Copy nothing but the lines below running from the line containing "The authors clot" through the line containing "Why this movie was taken", both end lines included.

[Records contained in a dataset]
□ □ □ □ □ □ □
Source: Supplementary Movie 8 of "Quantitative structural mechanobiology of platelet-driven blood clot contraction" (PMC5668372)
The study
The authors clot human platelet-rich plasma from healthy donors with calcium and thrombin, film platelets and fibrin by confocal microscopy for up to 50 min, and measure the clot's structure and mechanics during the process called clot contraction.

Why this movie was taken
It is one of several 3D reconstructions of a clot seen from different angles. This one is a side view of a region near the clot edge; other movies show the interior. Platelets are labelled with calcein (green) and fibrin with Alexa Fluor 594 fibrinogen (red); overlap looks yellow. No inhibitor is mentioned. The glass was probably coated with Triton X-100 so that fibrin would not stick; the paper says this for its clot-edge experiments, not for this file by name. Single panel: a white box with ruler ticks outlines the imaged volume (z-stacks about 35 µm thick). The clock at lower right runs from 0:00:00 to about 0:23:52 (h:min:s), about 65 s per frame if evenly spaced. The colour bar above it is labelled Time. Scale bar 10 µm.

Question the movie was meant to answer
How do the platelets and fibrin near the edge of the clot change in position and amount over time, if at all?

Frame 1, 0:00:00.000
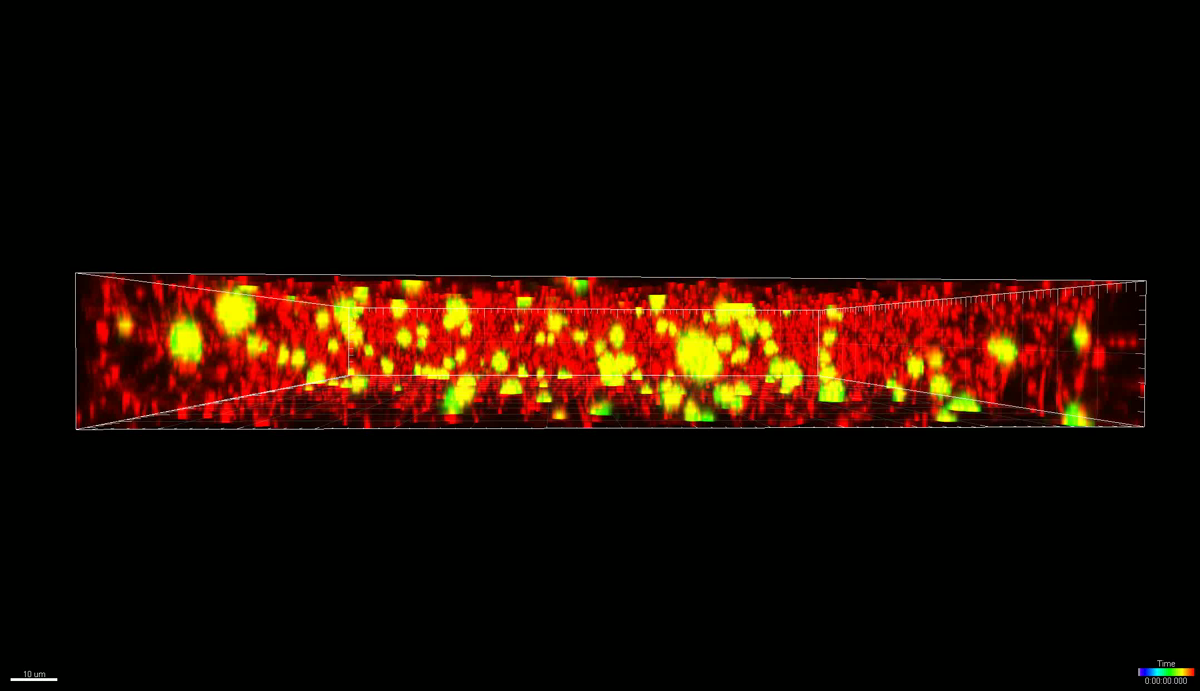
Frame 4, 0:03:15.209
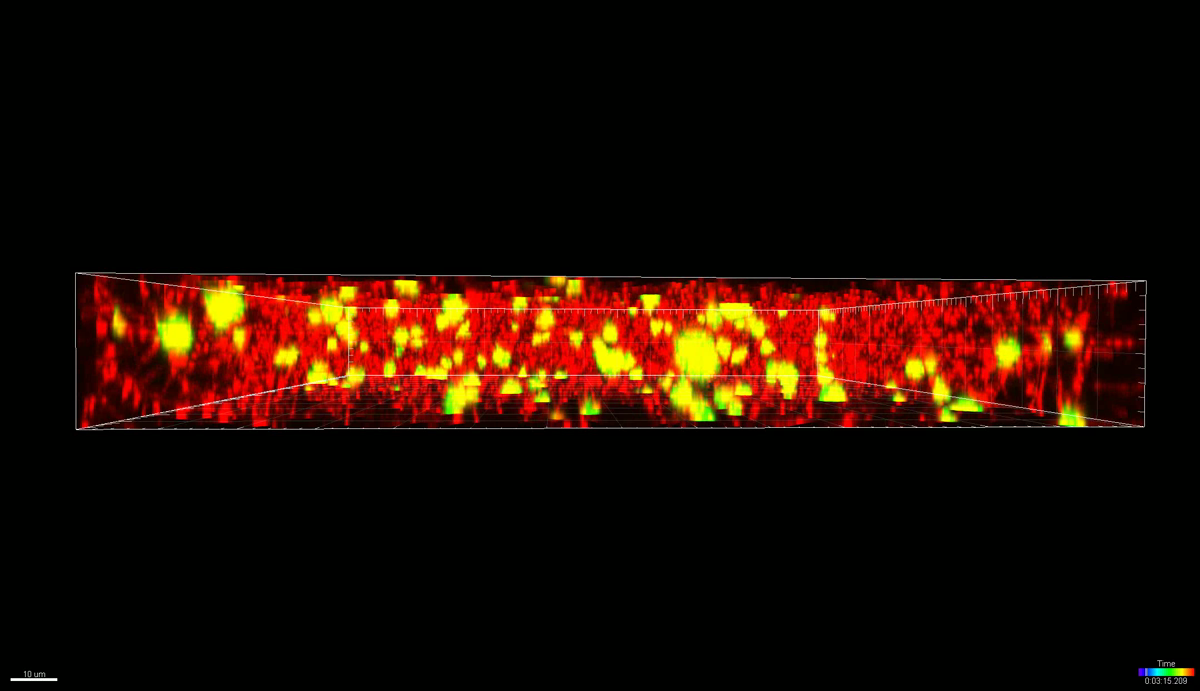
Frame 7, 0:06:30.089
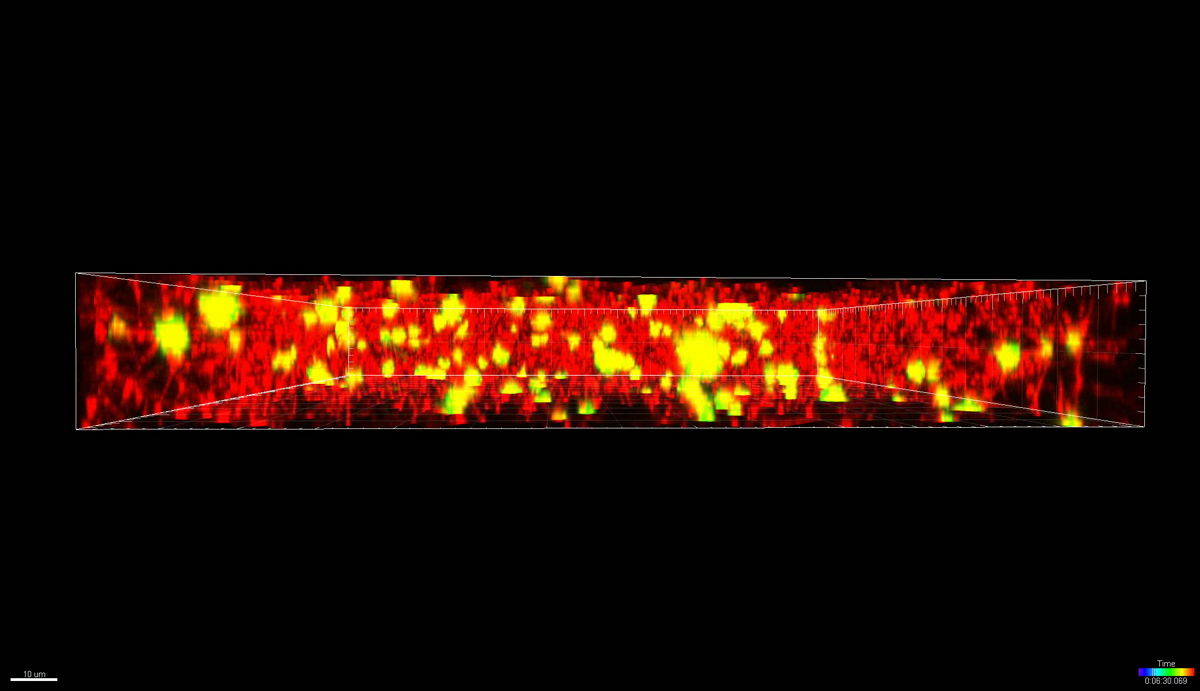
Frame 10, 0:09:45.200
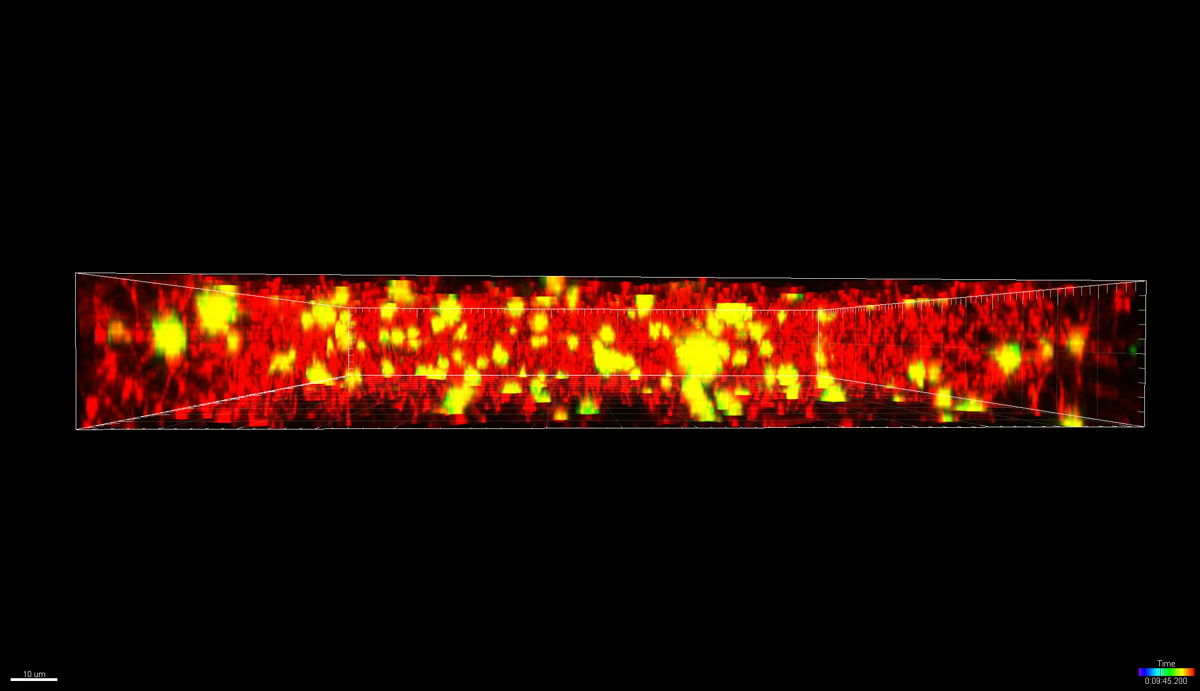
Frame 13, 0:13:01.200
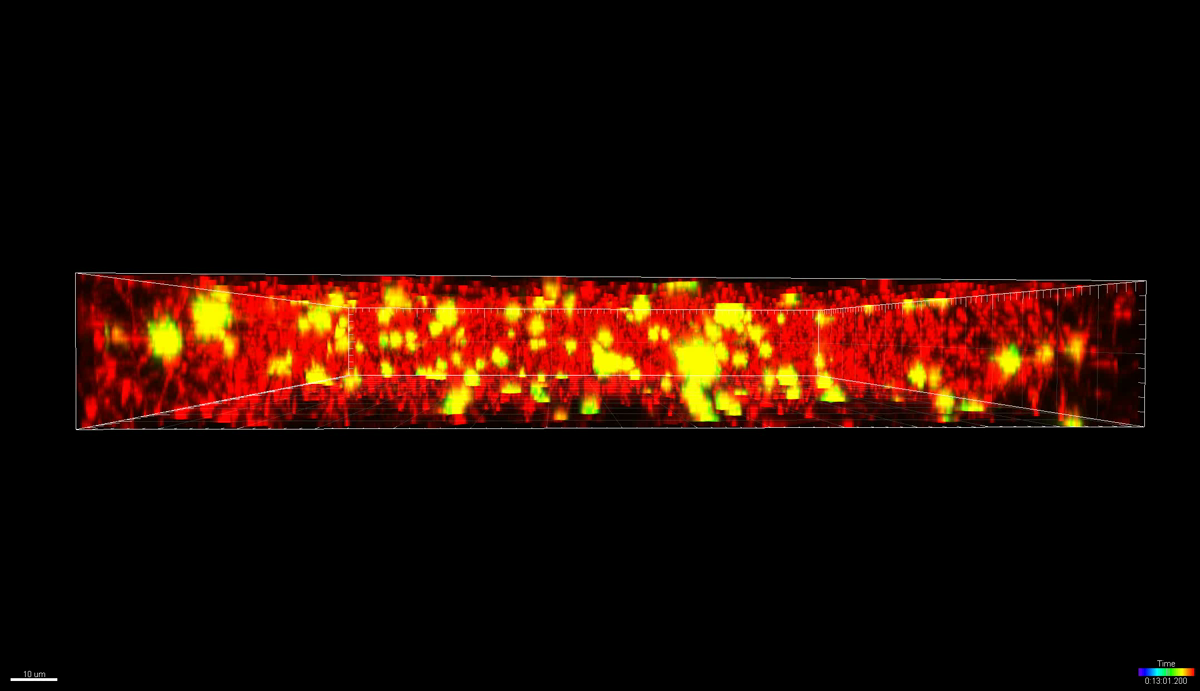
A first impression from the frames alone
Motion follows a three-stage, creep-to-failure pattern: it decelerates, lulls, accelerates, then releases abruptly. Seen: tracked upper platelets slid about 1.2, 0.5 and 0.3 µm in the first three intervals of about 3.25 min. They then slid about 0.5, 0.8–1 and 1–1.5 µm, and 0.5–0.8 µm in the last single minute before the retreat, while the floor stayed nearly fixed. Known: materials under load often show decelerating creep followed by acceleration before rupture. Inference: after the lull, attachments fail progressively and shift load onto the survivors, so the large retreat may be predictable minutes ahead. Rising platelet force, or pull from clot outside the field, could also produce the acceleration.

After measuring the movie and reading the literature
Clot edge slows, pauses, speeds up, lets go
In one contracting clot, 110 of 116 tracked platelets moved faster just before the clot swept out of view than during an earlier pause, while the base moved much less; what causes the speed-up is untested, and it may simply be the approach of the clot's detaching edge.

What decides the cause could not be tested: the clot's edge lies outside this field until the end, and there are no raw stacks, force data or inhibitor movie for this clot. What follows is a motion measured in one clot.

That motion is real. I followed 116 platelets through frames 1-20. 114 were faster in the first three intervals than in the lull, and 110 were faster just before release than in the lull. The faster third went from 0.73 µm/min to about 0.07 at 6-10 min and then 0.83. Layers sorted by height in the side view show the same course. The box is static and late motion is graded with height, so this is not drift.

The base was mostly still, as the first reader said: 14 of 18 near-floor tracks moved 4 px or less in the first ten frames; four moved 2-3 µm, three of them side by side. Later the base crept slowly. Early motion is less coordinated than late motion (coherence 0.4-0.6 against 0.66-0.93), and the upper clot sank fastest at frames 13-16, before the sideways slide peaked.

The proposed cause, progressive contact failure with a predictable end, is not established. Two of 18 near-floor tracks show possible slips, one probably a tracking error; fibrin contacts are not resolved. An exponential fits the rise better than the critical law, and forecasts came too early, by up to about 7 min. The shape resembles protein-gel creep, but that needs a steady load, whereas platelet stress rises.

The second sequence suggests a simpler account. The free edge enters from the right, the clot lifts off progressively, and only platelets near the edge speed up; its early lull is shallow. In the main clot the right side is faster in most of intervals 13-18, which fits an approaching edge, but the difference reverses just before release and is absent in full-track fits. The frame-21 wedge may partly be clot leaving during the scan; scan order is not stated.

The paper plots much of this: speeds in Fig. 6d fall, are low near 12-14 min, then peak near 21 min, which the legend ascribes to the passing edge. The passages read do not describe the lull, graded shear or delayed release. I judge an edge-driven peel most likely (50%) and local creep failure possible (20%). With one clot and one partial repeat, this is a new case of a known kind. A wider field that includes the edge would decide.

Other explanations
1. Creep-to-failure of local glass contacts, the first reader's reading (about 20%). For: shape like protein-gel creep; near-floor motion grows with the upper layer; 2 of 18 near-floor tracks show a step of about 5 px between frames 16 and 18 that could be slips (one later reverses by 3.6 px, which suggests tracker error). Against: the other 16 show no comparable step from frame 10 to 20 beyond gradual creep; exponential growth fits better than 1/(tf-t) (AICc -30.1 against -25.8; free power -26.1; linear -19.6; 11 points, from the 38 selected tracks). Forecasts were too early: 14.7 min predicted at 13.0, 17.1 at 15.2, 18.9 at 17.4, 20.1 at 19.5, against release at about 21-22.8 min. Fibrin contacts are not resolved, so contact loss is untested.
2. Rising platelet force alone (about 15%). For: contractile stress rises in this period and vertical compaction accelerates. Against: in Fig. 4f the rate of stress increase falls after about 12 min while lateral speed rises more than fivefold (different clots).
3. Two processes, early rearrangement then bulk pull (about 10% as a full alternative). For: the coherence change. Against: early and late leftward displacements of the same platelets correlate at 0.65.
4. Artefact (under 5% for frames 1-20). Static box, height-graded motion. The green drop at frame 13 occurs in both sequences, presumably the encoder.

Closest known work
Nearest: PMC5668372 (source; opened). Same preparation; Fig. 6d plots a similar speed course. What is left as new: height-resolved shear over a held base, the lull, and vertical compaction peaking before the slide, in one clot.
PMC10933735 (opened): protein-gel creep with slowing, a rate minimum, 1/(tf-t) acceleration, and tf = tmin/0.56 in the experiments it summarises. Same three-stage shape. Differs: passive gel at constant imposed stress, bulk fracture. Here tmin/tf is about 0.4 with arbitrary time zero (inference), and 1/(tf-t) fitted worse than an exponential.
PMC10449797 (opened by passages): clot-contraction model with faster edge platelets and three density phases; no delayed release from a surface in the passages read.
PMC12520524 (abstract only): fibrin creep-fatigue under cyclic load, no platelet pulling.
PMC5067607, PMC6018151 (abstracts only): boundaries and attachment steer actomyosin gel contraction; no clot.

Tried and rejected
Side-view floor measurement without masking the box: counted white lines as static platelets; replaced by a check. Frame 20->21 tracking: few matches and streaked platelets; near-floor tracks scatter both ways, so not used. Inverse-rate forecast: drifted with the data. Gradient toward the right edge: present in most of intervals 13-18 in unmatched blobs, reversed at 19, absent in full-track fits. The claim in my first version that no near-floor platelet jumped was too strong: 2 of 18 tracks have possible steps. First cropped view was blank.
□ □ □ □ □ □ □
▸ **REPLY TO THE TASK**
The authors clot human platelet-rich plasma from healthy donors with calcium and thrombin, film platelets and fibrin by confocal microscopy for up to 50 min, and measure the clot's structure and mechanics during the process called clot contraction.

Why this movie was taken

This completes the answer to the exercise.